(Records from a data collection)
----------

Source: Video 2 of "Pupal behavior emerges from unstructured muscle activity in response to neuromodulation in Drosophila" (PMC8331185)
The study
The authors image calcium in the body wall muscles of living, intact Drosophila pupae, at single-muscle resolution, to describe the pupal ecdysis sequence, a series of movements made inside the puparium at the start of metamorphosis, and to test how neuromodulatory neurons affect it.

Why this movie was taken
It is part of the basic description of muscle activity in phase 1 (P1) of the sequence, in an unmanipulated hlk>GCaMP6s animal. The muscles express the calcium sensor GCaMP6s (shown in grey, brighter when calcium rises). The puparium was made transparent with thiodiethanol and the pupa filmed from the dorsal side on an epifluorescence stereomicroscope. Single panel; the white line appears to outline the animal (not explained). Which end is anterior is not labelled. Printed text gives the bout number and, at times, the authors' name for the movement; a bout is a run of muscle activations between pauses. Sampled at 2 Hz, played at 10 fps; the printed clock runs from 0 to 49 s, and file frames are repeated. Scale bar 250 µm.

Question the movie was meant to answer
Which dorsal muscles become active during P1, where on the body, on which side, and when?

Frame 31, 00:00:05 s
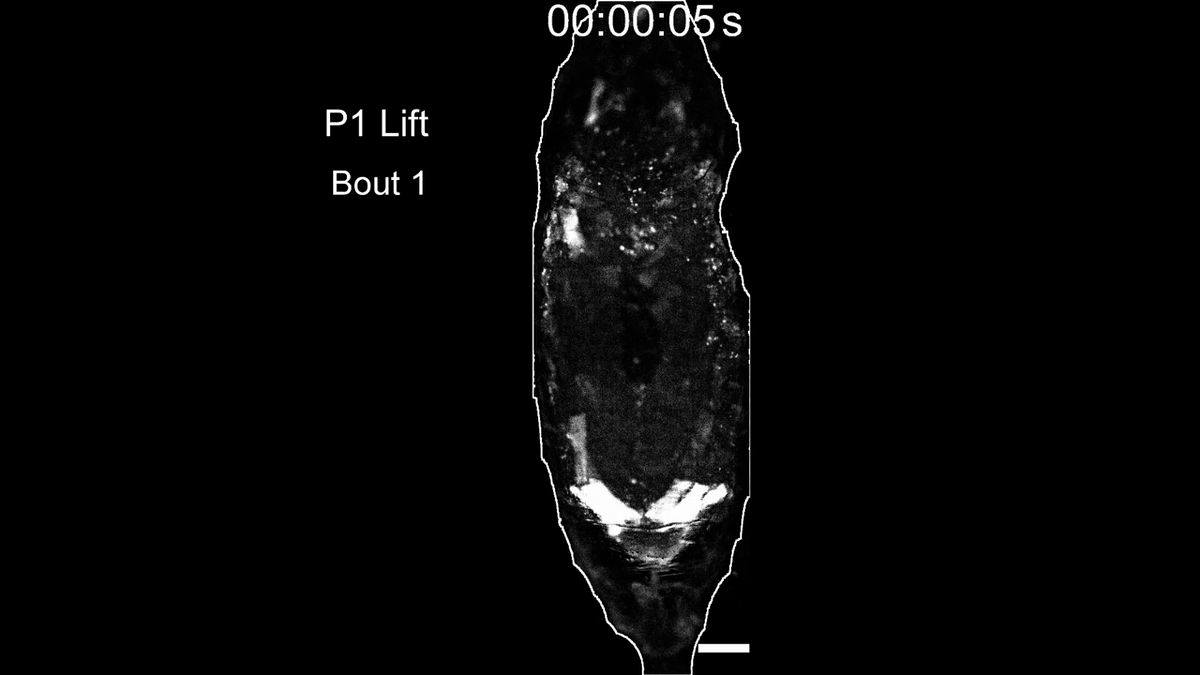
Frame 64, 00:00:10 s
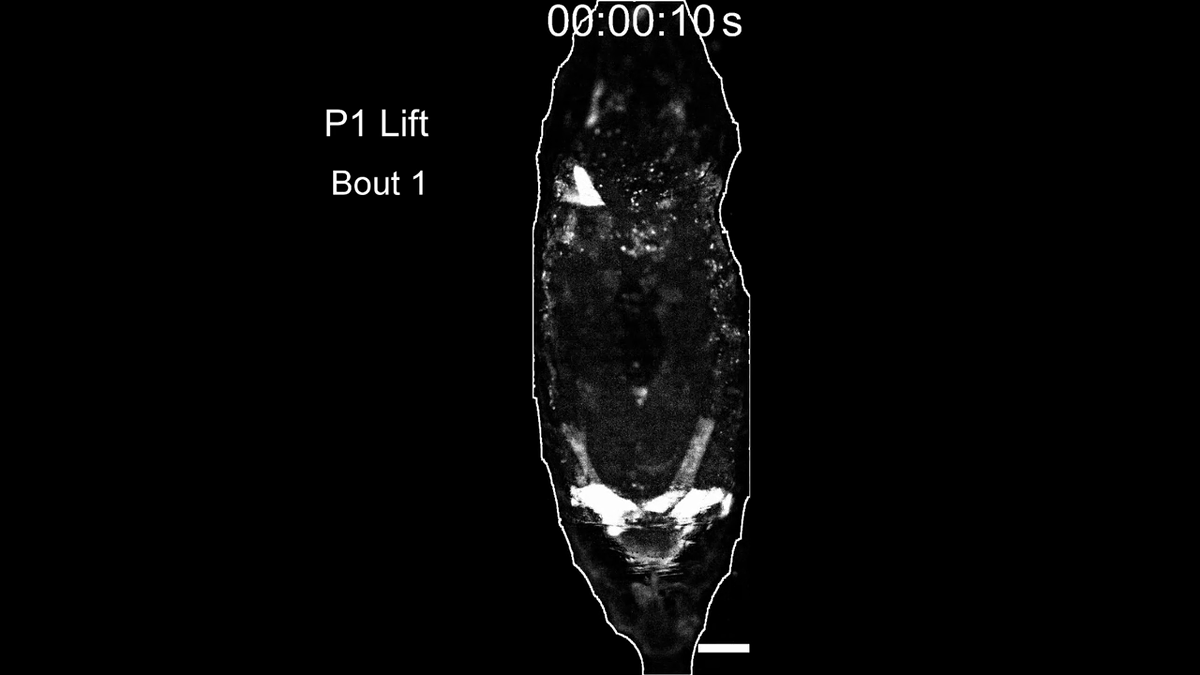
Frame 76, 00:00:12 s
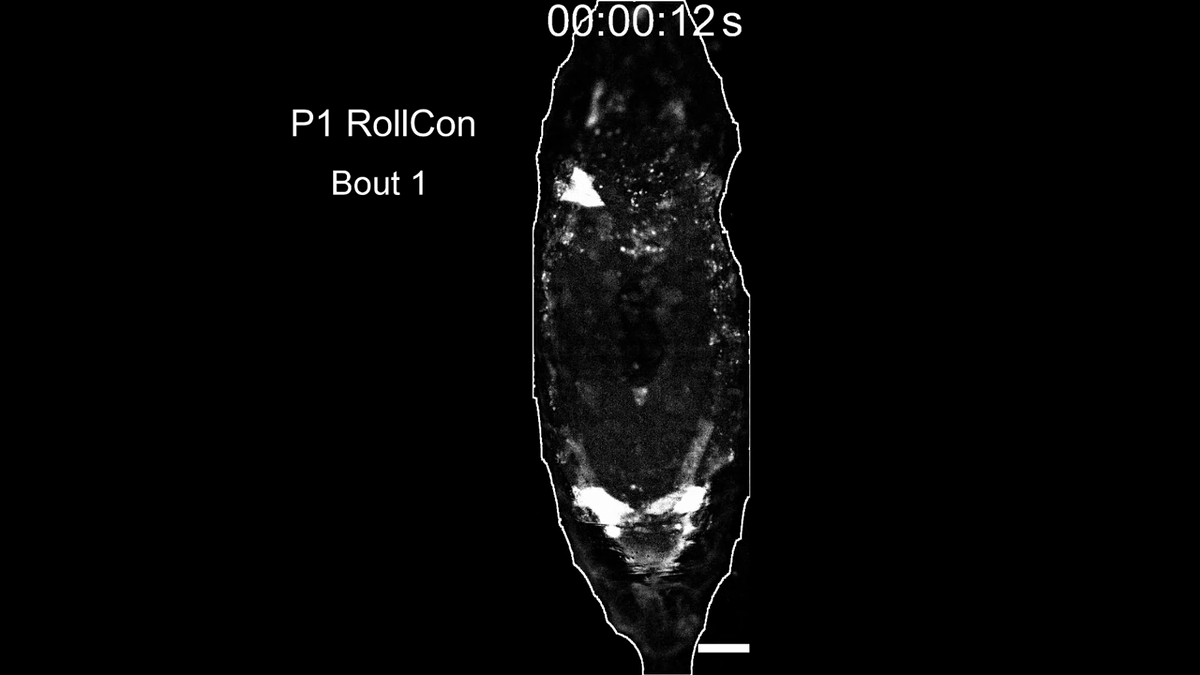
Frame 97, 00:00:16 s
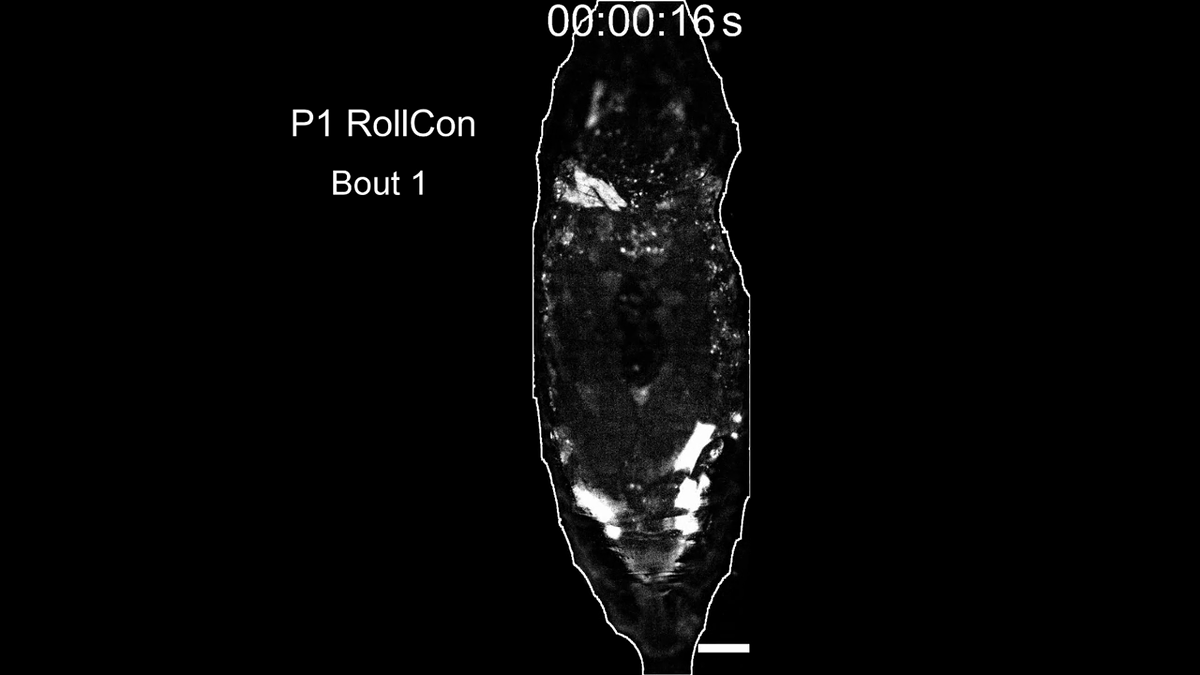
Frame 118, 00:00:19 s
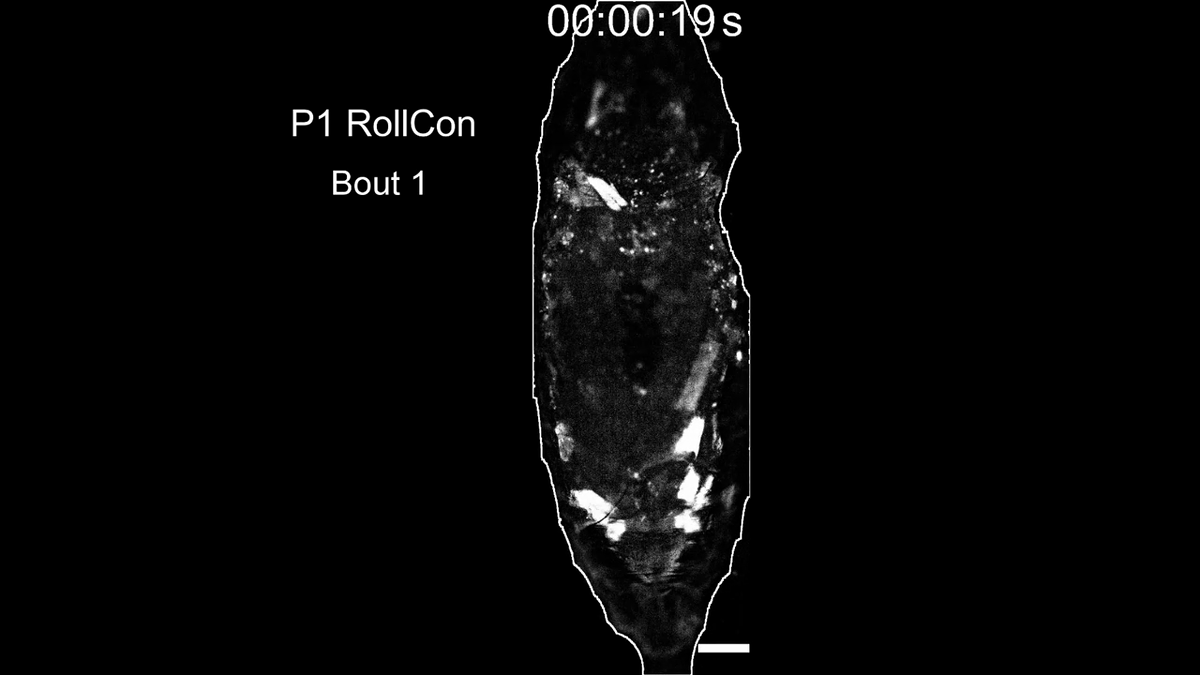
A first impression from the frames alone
The strap that trails in the lift belongs to the flank that rolls next. Seen: in lift 1 the left strap leads and the right trails, then the roll goes right. In lift 2 the right strap leads and the left trails, then the roll goes left. The leading strap in lift 2 is also the one left dimly active by the previous roll. Inference: residual excitability on the last rolling side could give it a head start in the lift and an earlier burn-out, leaving the other side to win the roll. That would be a simple mechanism for alternation. If it holds, the roll side could be predicted about 5-9 s ahead. Only two bouts are available, so chance agreement is quite possible.

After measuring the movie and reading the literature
Slower lift strap sits on next rolling side
In 2 of 2 cycles of one fly pupa, the strip of back muscle that is slower to brighten during the lift is on the side that rolls next, but two cycles cannot separate this from chance, and the proposed leftover-activity cause is not supported.

The test this claim needs, scoring many dorsal P1 bouts blind, could not be run: the only dorsal movie listed holds two lifts of one pupa, and the four others opened are lateral. The causal test, biasing one side's motor neurons, is also undone.

During phase 1 a fly pupa squeezes its rear on both sides (the lift) and then sends a contraction forward along one side of its back (the roll); the rolling side alternates. The first reader saw that the strap ahead of the terminal muscles is unequal in the lift, that the trailing side rolls next, and proposed leftover activity as the cause.

What is seen: by time to half-rise, the trailing strap is on the next rolling side in 2 of 2 lifts. In lift 1 half-rise is 5.0 s on the left and 7.9 s on the right, and the right rolls. In lift 2 it is 33.3 s on the right and 34.4 s on the left, and the left rolls. Shifting the measuring regions keeps this order.

Several measurements go against a clean rule. First rise is nearly simultaneous in lift 1, and one end of the right strap starts no later than the left. Peaks coincide in lift 2. The leading strap in lift 1 contains an extra near-vertical fibre, not seen on the right and weak in lift 2, so unlike muscles are partly compared. The brightness difference holds in lower pixels but nearly vanishes at the upper end, though that region has an unreliable baseline. In bout 2 the old leader is still brighter when the roll label appears.

The mechanism is not supported. Before lift 2 the right strap does glow from its roll, but the glow fades with a time constant near 4 s and would add about 7 grey levels by the lift peak, against a side difference near 100. Lift 1 has no clear residual, and earlier burn-out appears in 1 of 2 lifts. Excitability itself is untested.

Because sides alternate, 'the trailing side rolls next' says the same as 'the last rolling side leads', and that version is directly visible in only 1 of 2 lifts. Two lifts would agree on one rule or its opposite half the time by chance (inference).

The source paper shows this recording in Figure 2A and reports alternation and variable P1 recruitment; I found no link between lift asymmetry and next roll in the parts opened. Earlier work reports the alternation only. I rate it a modest, untested lead.

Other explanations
1. A real correlate of the alternating rhythm: the side that rolled last recruits its posterior dorsal muscles sooner in the next lift, then the other side rolls. About 22%. For: half-rise order, 2 of 2 lifts. The last-roll version is seen directly in only 1 of 2: the roll before lift 1 is off camera; a left roll is inferred from left anterior muscles already lit at t=0, as right anterior muscles light at about 37-46 s after the right roll. Against: n=2, mixed muscles, first rise unclear in lift 1. Untested: bouts where alternation fails.
2. The reader's mechanism (residual excitability gives a head start, earlier burn-out lets the other side win). About 5%. For: residual on the right before lift 2; earlier fall of the left strap in lift 1. Against: an exponential fitted over 25.5-30.5 s (tau 3.9 s, floor set at 20) predicts 27 at 36 s against 204 observed, so simple addition of leftover signal does not explain the roughly 100-unit side difference; no clear residual before lift 1; no earlier peak on the leader in lift 2. The fit tests carry-over of signal, not excitability, which muscle imaging here cannot test.
3. Optical artefact (tilt, focus, body roll, saturation, scaling). About 3%. For: saturated terminal muscles next to the ROIs; contrast-scaled display. Against: the favoured side swaps between lifts in the same framing, and the lift straps are mostly below saturation.

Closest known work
Nearest: PMC8331185 (source; passages and figures opened): same recording, alternating rolls, bilateral Lift; does not, in what I read, relate Lift asymmetry to the next roll. PMC5720592 (passages opened): alternating rolling contractions in Phase I; Phase 1 left/right calcium in muscle and CNS poorly correlated, antiphase in Phase 2; no prediction of side. PMC12088524 (passages opened): isolated larval CNS, side bias in anterior segments, and a model where biased input shifts head-sweep side; different stage and movement. PMC4430237 (abstract only): general left-right coordination in mammals. Left as new: only the order of strap recruitment within the lift against the side of the next roll, in 2 lifts.

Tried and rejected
Near-side strap before and after near-side rolls in lateral Videos 3 and 6: far side invisible, the next lift in Video 3 is cut off, the labelled animal in Video 6 is NCCAP-suppressed; judged by eye only and not counted either way. Terminal-muscle left-right difference as predictor: sign changes within lift 1, no clear rule. Addition of leftover signal: too small. General size difference between straps: withdrawn, since upper and lower ROIs disagree. First crops cut off the left flank and were discarded.

----------

What to do: The answer must be every line from the entries above that holds the string "puparium".

Solution to this problem:
The authors image calcium in the body wall muscles of living, intact Drosophila pupae, at single-muscle resolution, to describe the pupal ecdysis sequence, a series of movements made inside the puparium at the start of metamorphosis, and to test how neuromodulatory neurons affect it.
It is part of the basic description of muscle activity in phase 1 (P1) of the sequence, in an unmanipulated hlk>GCaMP6s animal. The muscles express the calcium sensor GCaMP6s (shown in grey, brighter when calcium rises). The puparium was made transparent with thiodiethanol and the pupa filmed from the dorsal side on an epifluorescence stereomicroscope. Single panel; the white line appears to outline the animal (not explained). Which end is anterior is not labelled. Printed text gives the bout number and, at times, the authors' name for the movement; a bout is a run of muscle activations between pauses. Sampled at 2 Hz, played at 10 fps; the printed clock runs from 0 to 49 s, and file frames are repeated. Scale bar 250 µm.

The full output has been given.